> _What you will do_:
Reproduce the opening lines of the records exactly, up to and including the line in which "Frame 1, 0 s" occurs.

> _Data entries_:
.....
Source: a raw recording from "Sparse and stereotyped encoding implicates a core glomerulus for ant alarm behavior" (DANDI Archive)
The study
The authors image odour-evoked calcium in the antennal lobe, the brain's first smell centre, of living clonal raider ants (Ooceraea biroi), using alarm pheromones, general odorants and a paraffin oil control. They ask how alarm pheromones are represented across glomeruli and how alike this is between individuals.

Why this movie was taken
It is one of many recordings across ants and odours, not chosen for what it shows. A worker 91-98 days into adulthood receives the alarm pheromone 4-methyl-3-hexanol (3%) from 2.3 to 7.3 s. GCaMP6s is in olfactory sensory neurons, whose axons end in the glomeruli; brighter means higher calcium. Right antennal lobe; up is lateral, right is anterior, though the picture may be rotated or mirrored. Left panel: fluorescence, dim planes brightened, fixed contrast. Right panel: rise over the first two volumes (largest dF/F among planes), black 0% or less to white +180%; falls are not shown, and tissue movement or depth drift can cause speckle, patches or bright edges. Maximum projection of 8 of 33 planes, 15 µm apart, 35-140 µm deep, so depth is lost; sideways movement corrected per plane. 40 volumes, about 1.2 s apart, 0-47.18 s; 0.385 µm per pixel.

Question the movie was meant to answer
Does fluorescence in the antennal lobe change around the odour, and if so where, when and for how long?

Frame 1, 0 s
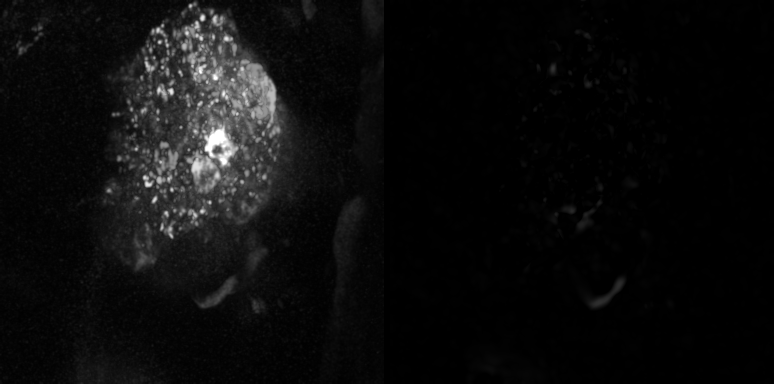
The antennal lobe is at rest, before 4-methyl-3-hexanol arrives. Olfactory sensory neurons in the antenna send their axons here and end in glomeruli, compact knots of neuropil where they synapse onto projection neurons and local interneurons. In insects, neurons sharing a receptor generally converge on one glomerulus, so an odour becomes a spatial pattern of active glomeruli; ants have hundreds. When an odorant opens the receptor channels, spikes reach the axon terminals, voltage-gated calcium channels open, and GCaMP6s brightens as calcium drives transmitter release. The experiment asks whether this alarm pheromone engages few glomeruli or many.

GCaMP6s already outlines the lobe, with a rounded glomerulus-like mass at one margin and a very bright one near the centre beside a dimmer neighbour. That brightness could reflect dense axons, strong expression or high resting calcium, so it does not by itself mean activity. The many small puncta may be axon swellings, or autofluorescent granules in this old worker.

The rise map is almost black, with faint flecks and a weak curved streak outside the main glomerular mass, probably slight tissue movement. Since this volume is half of its own baseline, that darkness is partly built in: it sets the reference, but cannot exclude spontaneous firing.

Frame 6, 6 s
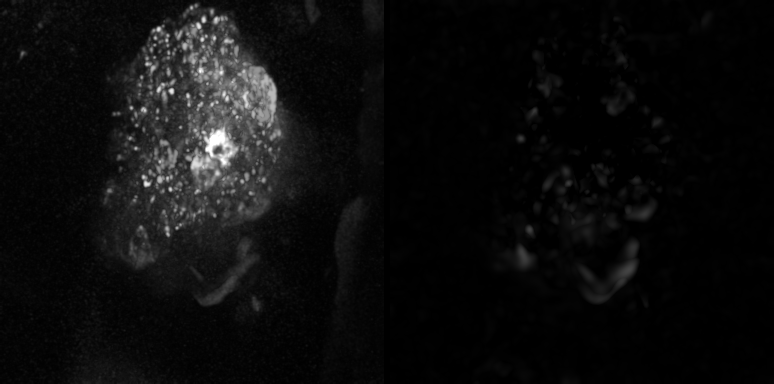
The odour has nominally been on for nearly four seconds, yet no glomerulus shows a clear calcium response. GCaMP6s usually rises within about a second of strong firing, so either the pheromone has not yet reached the antenna in quantity or the sensory neurons are being recruited slowly. A delivery lag is the likelier cause: in other trials, including a fourfold stronger dose in this ant, the clear rise also begins only around 6 to 7 s, and this lab's related protocol describes a 3 s delay in odour delivery (PMC11265976). The map stays almost dark through the first volumes after nominal onset, then shows weak, scattered patches and crescents at 5 and 6 s that change place between volumes.

Tissue movement probably explains most of them. The strand outside the lobe changes shape and brightens before the odour starts, as does a crescent at the lobe's margin that returns at 6 s. By 6 s, the dim neighbour of the brightest glomerulus looks reduced and a glomerulus-like mass at the lobe's edge looks more ring-like, suggesting a depth shift, perhaps from muscle or gut activity. A faint patch beside the large marginal glomerulus could be real terminal calcium, but must persist to count.

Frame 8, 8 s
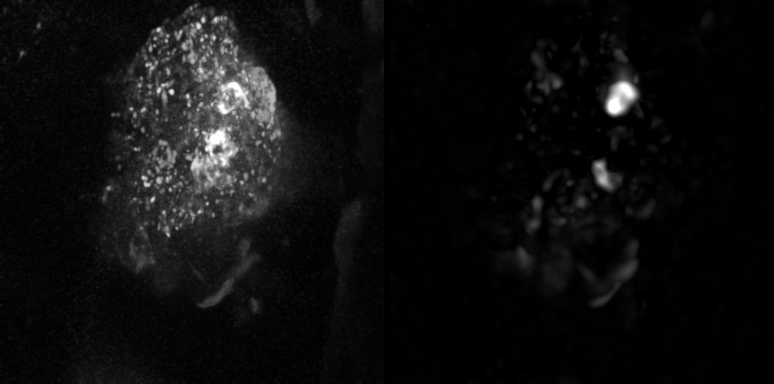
Sensory axons in one glomerulus next to the large marginal one now carry a strong calcium rise, and those in the dim neighbour of the brightest glomerulus, about 33 µm away, carry a smaller one. The first patch is the faint one seen at 6 s, so that is now better read as the start of a response. Both appear together at 7 s and strengthen in place at 8 s, when the first already reaches the top of the scale in part and the second peaks near +130%, while the stray crescents and outer strand stay weak. A common onset fits one odour stimulus reaching two sets of sensory neurons, and both sites respond with the same timing in other trials of this pheromone in this ant, so the weaker patch is probably a real response rather than movement. The rest of the lobe shows no comparable rise, so the visible response is sparse.

In fluorescence, the first glomerulus emerges as a bright arc, and its rise is stronger around a weaker middle. Sensory terminals may concentrate in its outer shell, as in many insect glomeruli, though two adjoining glomeruli could look similar.

The late onset probably reflects slow odour delivery, which would also explain why the rise continues just past nominal odour offset, with GCaMP6s lag adding to it.

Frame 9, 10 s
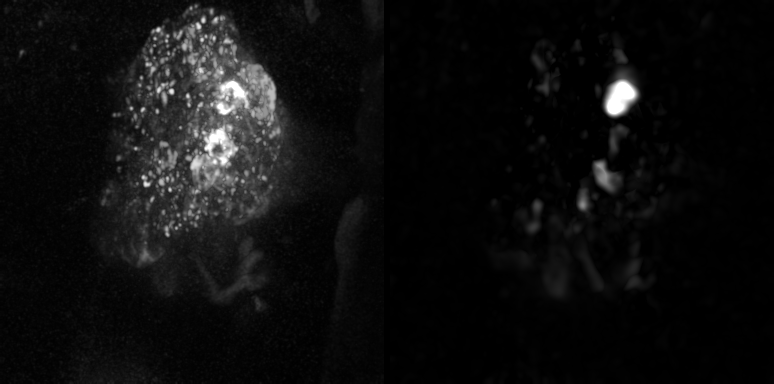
Calcium in the sensory terminals of the strongly responding glomerulus is still climbing, though the odour nominally ended more than two seconds ago. Its arc brightens further in fluorescence, and its rise now reaches the top of the map's scale almost throughout, so the true peak is hidden. GCaMP6s lag alone probably cannot explain so long a climb; odour reaching the antenna later than its nominal time, lingering there, or continued receptor firing is more likely, with slow calcium clearance helping. The weaker middle has filled in but a notch remains, so one glomerulus with a terminal-rich shell and two adjoining ones both stay possible.

The dim neighbour of the brightest glomerulus keeps its rise but has stopped growing, and looks slightly weaker. It rose above its own pre-odour fluorescence in step with the stronger site, which fits a smaller response in a second glomerulus. Because the brightest glomerulus now looks more ring-like and the outer strand has changed shape, tissue movement may alter the patch's size. A small new patch nearby is too weak to judge. Calcium has not spread across the lobe; the response stays at these few places.

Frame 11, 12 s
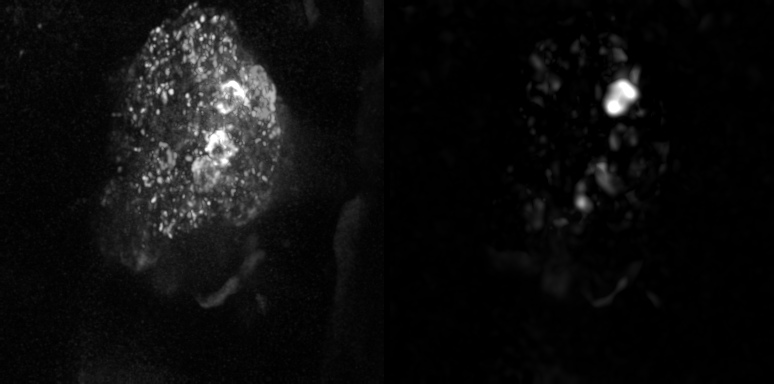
Calcium in the responding glomerulus's sensory terminals holds a plateau to 11 s and has begun to fall by 12 s, nearly five seconds after nominal odour offset. Its middle drops back below the top of the scale while its two ends stay saturated, and its arc dims slightly in fluorescence. Falling receptor drive probably now lets pumps and exchangers clear calcium faster than it enters. GCaMP6s unbinds calcium slowly, so the fall in firing likely began earlier. The middle was slower to saturate and first to drop, which fits a smaller rise there rather than a separate time course; shell and two-glomerulus readings both remain open.

The second glomerulus, the dim neighbour of the brightest one, fades over the same volumes. The small patch beside it becomes more compact and brighter instead, peaking near 11 s. A weak, slightly later rise appears at this place in other trials from the same ant, so a delayed response in further terminals is probable, although the outer strand has again changed shape and movement could contribute.

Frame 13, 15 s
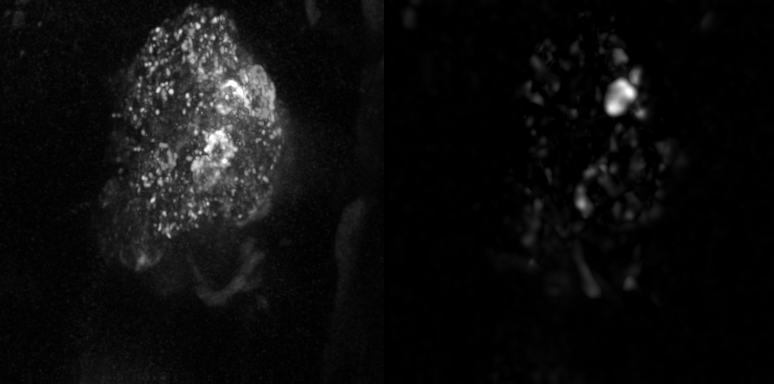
Calcium in the responding glomerulus's sensory terminals steps down by 13 s and then holds through 15 s. The two ends lose nearly all their saturation, yet the whole glomerulus is still far above baseline more than seven seconds after nominal odour offset. That is probably longer than GCaMP6s unbinding alone would hold the signal, so some receptor firing, from odour lingering at the antenna, or slow calcium clearance probably continues. The middle drops most at 13 s and then recovers slightly while the ends hold, which does not separate one glomerulus from two.

The second glomerulus, beside the brightest one, has fallen to well under half of its 8 s rise but remains above baseline, so both responding sites carry a tail. The small patch beside it stretches into a curved strip while keeping most of its strength, as a weak, later response would, but its new shape also shows displacement. The outer strand is changing to a forked shape and flecks are spreading across the lobe, so movement probably explains the new spot beside the strongly responding glomerulus.

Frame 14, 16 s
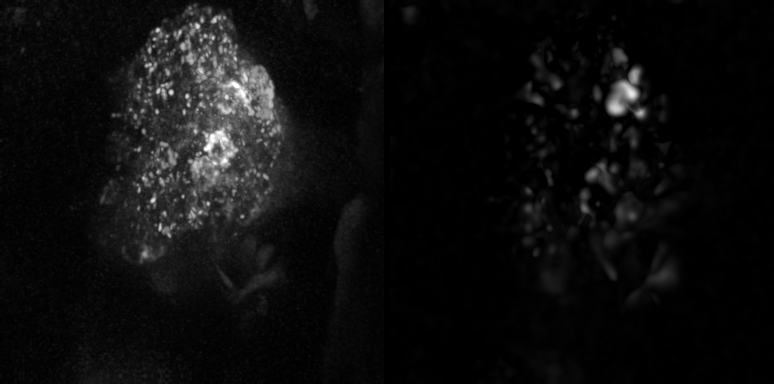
Calcium in the responding glomerulus's sensory terminals falls another step but stays far above baseline more than eight seconds after nominal odour offset. The last near-saturated spots are gone, and the arc is less bright in fluorescence. The notch has reopened between the two ends, giving a kidney shape. The middle may simply have had the smaller rise, through fewer terminals, but a depth shift could also deepen the notch.

A depth shift is clearly under way: the outer strand is now an open fork, the lower lobe edge has lost much of its outline, and new diffuse patches appear below the brightest glomerulus. The curved strip there dims along its lower part, while its upper part, which joins the second responding glomerulus, brightens along with that glomerulus. A real recovery of calcium in one site while the other falls is less likely than a change in how much of each lies in the imaged planes. The small spots flanking the strongly responding glomerulus hold or brighten as it falls. They are probably shifted edges too, though weak late activity in neighbouring terminals cannot be excluded.

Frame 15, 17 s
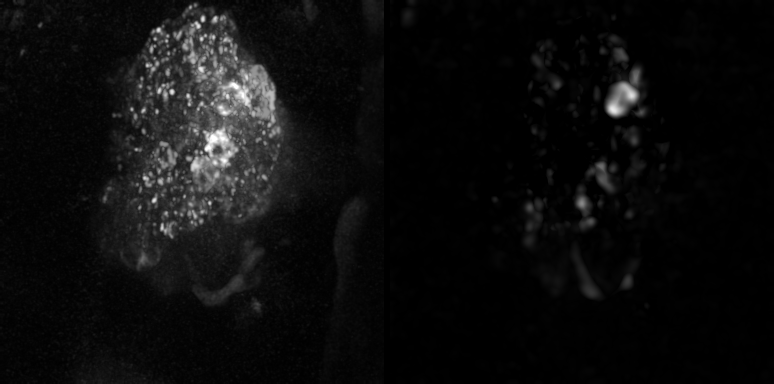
Calcium in the responding glomerulus's sensory terminals stays high almost ten seconds after nominal odour offset, with no clear further fall. Its lower end is even slightly brighter than at 16 s, but renewed firing is unlikely because the tissue has moved at the same time: the outer strand has closed from a fork into a curved band, the lower lobe edge has regained its outline, and flecks across the lobe have thinned. The 16 s drop was therefore probably partly a depth shift rather than all calcium clearance.

The notch has partly closed, leaving a rim around a weaker middle; since its shape changes with tissue position, this does not decide between one glomerulus and two adjoining ones. The flanking spots dim as the tissue shifts, supporting the edge explanation over late activity in neighbouring terminals. The second responding glomerulus, beside the brightest one, keeps about half of its 8 s rise, while the weak strip next to it breaks into separate spots. The two glomeruli presumably receive different receptor classes, so their shared tail probably points to lingering odour or slow clearance rather than a property of one receptor.

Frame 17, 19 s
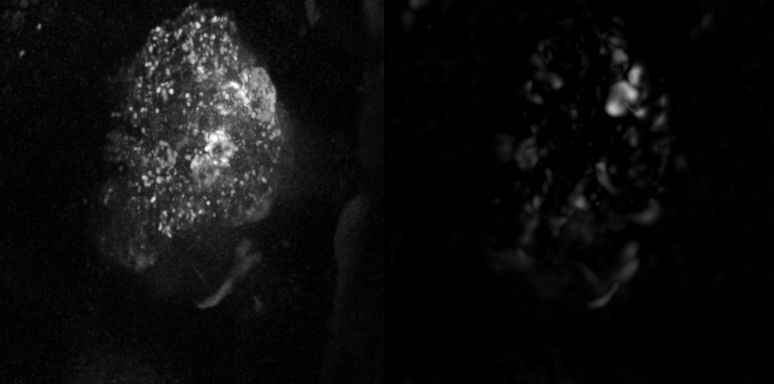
Calcium in the responding glomerulus's sensory terminals is still well above baseline about twelve seconds after nominal odour offset. It barely changes at 18 s and then dims at 19 s, but the tissue shifts at the same moment, so this step cannot be read as calcium clearance alone. Slow clearance or residual receptor firing probably still sustains the signal, and the second glomerulus beside the brightest one dims in the same volume.

On the opposite side of the lobe, a ring-like patch the size of a glomerulus and a fainter neighbour light up together within this one volume. Their fluorescence climbs while the tissue around them does not brighten, so spontaneous calcium entry in two adjoining glomeruli is a serious possibility. They start nearly seventeen seconds after nominal odour onset and nothing comparable appears there in other trials of this pheromone in this ant, so a direct odour response is unlikely; a local depth shift remains possible.

The outer strand and lower lobe edge return to a position they held near 8 s rather than to that of 16 s. The upper flanking spot brightens as the strongly responding glomerulus dims, as it did at 16 s, which supports the edge explanation for the flanking spots without ruling out weak neighbouring activity. Muscle or gut activity may drive these shifts.

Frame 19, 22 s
.....
> _Exercise answer_:
Source: a raw recording from "Sparse and stereotyped encoding implicates a core glomerulus for ant alarm behavior" (DANDI Archive)
The study
The authors image odour-evoked calcium in the antennal lobe, the brain's first smell centre, of living clonal raider ants (Ooceraea biroi), using alarm pheromones, general odorants and a paraffin oil control. They ask how alarm pheromones are represented across glomeruli and how alike this is between individuals.

Why this movie was taken
It is one of many recordings across ants and odours, not chosen for what it shows. A worker 91-98 days into adulthood receives the alarm pheromone 4-methyl-3-hexanol (3%) from 2.3 to 7.3 s. GCaMP6s is in olfactory sensory neurons, whose axons end in the glomeruli; brighter means higher calcium. Right antennal lobe; up is lateral, right is anterior, though the picture may be rotated or mirrored. Left panel: fluorescence, dim planes brightened, fixed contrast. Right panel: rise over the first two volumes (largest dF/F among planes), black 0% or less to white +180%; falls are not shown, and tissue movement or depth drift can cause speckle, patches or bright edges. Maximum projection of 8 of 33 planes, 15 µm apart, 35-140 µm deep, so depth is lost; sideways movement corrected per plane. 40 volumes, about 1.2 s apart, 0-47.18 s; 0.385 µm per pixel.

Question the movie was meant to answer
Does fluorescence in the antennal lobe change around the odour, and if so where, when and for how long?

Frame 1, 0 s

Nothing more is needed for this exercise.